I find myself constantly forgetting this and constantly being reminded. This last Monday at my outpatient clinic appointment, I learned that my blood counts were low for the first time since my diagnosis from the three new chemotherapy drugs that I was given on "consolidation phase" day one. It explains why, the previous week, I was feeling so run down, spending most of my time in bed and getting winded doing even the simplest tasks like showering. I'm also now neutropenic for the first time since my diagnosis, meaning we have to be very careful about my infection risk.
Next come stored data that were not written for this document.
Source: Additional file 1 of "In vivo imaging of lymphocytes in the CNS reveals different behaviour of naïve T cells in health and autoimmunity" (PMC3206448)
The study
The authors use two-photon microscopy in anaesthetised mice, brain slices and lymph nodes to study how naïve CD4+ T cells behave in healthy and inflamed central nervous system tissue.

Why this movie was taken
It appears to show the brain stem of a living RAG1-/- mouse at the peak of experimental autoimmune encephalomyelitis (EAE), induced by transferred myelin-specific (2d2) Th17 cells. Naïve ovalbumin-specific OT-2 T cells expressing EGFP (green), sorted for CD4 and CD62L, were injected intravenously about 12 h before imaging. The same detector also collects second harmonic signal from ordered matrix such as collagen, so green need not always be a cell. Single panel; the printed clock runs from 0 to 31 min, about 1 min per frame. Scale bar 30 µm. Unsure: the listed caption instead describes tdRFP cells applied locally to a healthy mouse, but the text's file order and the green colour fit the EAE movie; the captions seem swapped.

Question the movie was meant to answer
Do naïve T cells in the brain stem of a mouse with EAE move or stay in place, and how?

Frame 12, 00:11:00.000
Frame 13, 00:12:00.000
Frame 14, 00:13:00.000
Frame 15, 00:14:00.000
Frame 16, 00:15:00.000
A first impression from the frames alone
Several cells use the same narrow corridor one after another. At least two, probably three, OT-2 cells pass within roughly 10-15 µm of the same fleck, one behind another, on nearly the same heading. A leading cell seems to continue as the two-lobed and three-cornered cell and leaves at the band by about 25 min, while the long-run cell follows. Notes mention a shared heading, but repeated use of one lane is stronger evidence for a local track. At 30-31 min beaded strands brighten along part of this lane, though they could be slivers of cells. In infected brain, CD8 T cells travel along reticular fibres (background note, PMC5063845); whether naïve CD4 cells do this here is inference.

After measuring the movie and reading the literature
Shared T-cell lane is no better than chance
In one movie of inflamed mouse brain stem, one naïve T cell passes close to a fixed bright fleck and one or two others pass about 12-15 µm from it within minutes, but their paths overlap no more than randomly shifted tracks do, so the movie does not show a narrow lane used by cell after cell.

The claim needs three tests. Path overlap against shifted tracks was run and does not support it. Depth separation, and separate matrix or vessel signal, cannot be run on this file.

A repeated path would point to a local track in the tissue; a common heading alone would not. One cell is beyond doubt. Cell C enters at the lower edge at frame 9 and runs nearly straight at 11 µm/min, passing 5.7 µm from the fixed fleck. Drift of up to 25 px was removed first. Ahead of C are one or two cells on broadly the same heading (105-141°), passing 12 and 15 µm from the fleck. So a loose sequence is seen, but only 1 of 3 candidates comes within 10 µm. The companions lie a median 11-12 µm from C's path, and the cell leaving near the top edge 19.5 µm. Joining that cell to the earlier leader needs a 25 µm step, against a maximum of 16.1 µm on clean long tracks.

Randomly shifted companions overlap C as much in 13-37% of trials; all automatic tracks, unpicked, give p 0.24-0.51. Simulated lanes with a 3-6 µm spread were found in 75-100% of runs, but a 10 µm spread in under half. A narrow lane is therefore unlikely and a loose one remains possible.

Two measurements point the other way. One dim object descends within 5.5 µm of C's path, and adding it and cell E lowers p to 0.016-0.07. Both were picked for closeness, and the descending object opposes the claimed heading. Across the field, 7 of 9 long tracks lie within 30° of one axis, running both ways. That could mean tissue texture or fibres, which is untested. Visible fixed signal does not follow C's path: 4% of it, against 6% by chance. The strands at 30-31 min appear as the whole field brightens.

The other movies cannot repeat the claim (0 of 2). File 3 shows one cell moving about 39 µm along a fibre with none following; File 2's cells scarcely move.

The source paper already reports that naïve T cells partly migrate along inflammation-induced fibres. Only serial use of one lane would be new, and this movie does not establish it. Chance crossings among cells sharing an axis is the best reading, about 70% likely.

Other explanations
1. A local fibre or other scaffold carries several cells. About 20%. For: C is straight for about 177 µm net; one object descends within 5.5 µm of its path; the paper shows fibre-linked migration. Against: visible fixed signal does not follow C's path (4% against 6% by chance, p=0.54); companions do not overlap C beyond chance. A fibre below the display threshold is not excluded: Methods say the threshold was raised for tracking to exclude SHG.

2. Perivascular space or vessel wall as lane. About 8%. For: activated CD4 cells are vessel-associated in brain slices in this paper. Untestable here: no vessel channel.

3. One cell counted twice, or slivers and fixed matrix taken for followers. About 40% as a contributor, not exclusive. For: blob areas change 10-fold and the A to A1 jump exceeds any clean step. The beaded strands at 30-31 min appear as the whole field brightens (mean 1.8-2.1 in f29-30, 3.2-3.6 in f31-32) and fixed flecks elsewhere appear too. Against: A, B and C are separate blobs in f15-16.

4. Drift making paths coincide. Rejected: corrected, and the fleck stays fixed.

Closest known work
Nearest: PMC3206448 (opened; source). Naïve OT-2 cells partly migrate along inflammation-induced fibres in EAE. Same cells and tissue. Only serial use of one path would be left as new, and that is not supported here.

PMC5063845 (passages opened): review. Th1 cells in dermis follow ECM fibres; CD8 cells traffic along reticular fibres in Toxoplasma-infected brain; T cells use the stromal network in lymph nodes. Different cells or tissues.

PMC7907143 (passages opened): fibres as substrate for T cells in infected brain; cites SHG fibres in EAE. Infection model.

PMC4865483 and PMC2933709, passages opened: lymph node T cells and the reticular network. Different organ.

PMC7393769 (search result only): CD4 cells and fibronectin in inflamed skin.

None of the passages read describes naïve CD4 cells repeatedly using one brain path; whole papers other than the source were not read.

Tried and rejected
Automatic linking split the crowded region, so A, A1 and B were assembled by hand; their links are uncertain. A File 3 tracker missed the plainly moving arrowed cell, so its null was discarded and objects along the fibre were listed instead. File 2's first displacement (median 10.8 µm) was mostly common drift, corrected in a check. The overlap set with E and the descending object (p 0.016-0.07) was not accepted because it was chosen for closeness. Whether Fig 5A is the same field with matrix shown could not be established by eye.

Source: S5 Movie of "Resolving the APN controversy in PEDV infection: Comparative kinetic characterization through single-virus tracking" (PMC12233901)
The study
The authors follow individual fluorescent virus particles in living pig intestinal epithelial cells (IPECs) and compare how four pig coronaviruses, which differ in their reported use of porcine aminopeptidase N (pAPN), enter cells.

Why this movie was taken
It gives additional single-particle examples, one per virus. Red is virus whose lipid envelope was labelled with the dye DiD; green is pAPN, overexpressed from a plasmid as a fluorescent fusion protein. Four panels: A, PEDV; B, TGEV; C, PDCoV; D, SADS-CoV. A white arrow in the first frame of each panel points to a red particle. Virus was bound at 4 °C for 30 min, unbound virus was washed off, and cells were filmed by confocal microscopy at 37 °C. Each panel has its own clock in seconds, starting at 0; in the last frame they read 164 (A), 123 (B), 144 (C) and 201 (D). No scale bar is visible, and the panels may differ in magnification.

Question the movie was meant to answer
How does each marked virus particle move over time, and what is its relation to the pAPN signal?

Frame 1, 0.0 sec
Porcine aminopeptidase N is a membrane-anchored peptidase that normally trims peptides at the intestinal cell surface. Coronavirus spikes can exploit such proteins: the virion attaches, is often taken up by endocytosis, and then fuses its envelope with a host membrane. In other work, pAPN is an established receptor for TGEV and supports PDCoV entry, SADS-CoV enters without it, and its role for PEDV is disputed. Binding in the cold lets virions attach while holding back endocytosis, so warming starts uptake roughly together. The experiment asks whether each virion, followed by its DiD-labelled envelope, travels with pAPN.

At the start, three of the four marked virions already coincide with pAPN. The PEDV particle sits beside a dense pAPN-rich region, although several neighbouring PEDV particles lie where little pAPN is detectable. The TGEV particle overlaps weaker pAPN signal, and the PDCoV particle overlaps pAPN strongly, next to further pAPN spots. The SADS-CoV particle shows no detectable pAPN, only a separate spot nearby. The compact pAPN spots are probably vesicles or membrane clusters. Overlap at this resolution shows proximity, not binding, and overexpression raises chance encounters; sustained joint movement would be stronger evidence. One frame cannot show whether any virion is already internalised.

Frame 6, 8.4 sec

This also meant that my planned intrathecal chemo I was supposed to receive Monday would need to be pushed until next week - which my doctors told me would be just fine... assuming that I was COVID negative. Oh yeah, my blood levels had dropped low enough, that my doctors were concerned it might not just be from the chemo, but maybe I had somehow caught COVID. So I was tested for COVID on Monday and, thankfully, on Tuesday learned it was negative.

Also, in order raise my hemoglobin levels, I was given a blood transfusion on Monday as well. Thankfully, largely in part to that, I've had a lot more energy these last couple of days, allowing me to finally publish this blog (which I've been attempting to do since the first week of being home).

Things could always be worse.

This has echoed in my brain since my treatment started. As I write that last section, I realize how lucky I am especially compared to the stories I've heard in the last few weeks from other cancer patients.

I was only in the hospital for 10 days. I'm able to do my treatment as an outpatient. This was the first time things haven't really gone to plan in my treatment - after 6 straight weeks of things pretty much going to plan. Most of my symptoms have been fairly manageable. I haven't had to worry about my health insurance or losing my job.

I routinely am counting my blessings and knocking on wood.

Thankfully, Anna reminds me that on days which do suck, I'm allowed to be pissed. I'm allowed to wonder "why me". Everyone has good days and bad days. Lately, it feels like we've had more bad days than good, but it's all relative. There's always someone out there that's had a worse day and someone that's had a better day. The best we can do is remind ourselves of that without invalidating our own emotions.

And speaking of counting my blessings - to all of my family and friends reading this, thank you. Thank you for reading this, for thinking of me, and supporting me. I'm so lucky to have people like you in my life. We'll get through this, together.

One of the new chemos that's a part of this phase is given as a shot in my arm, which Anna has the luxury of doing! I'm told I need to be nice to her on these days.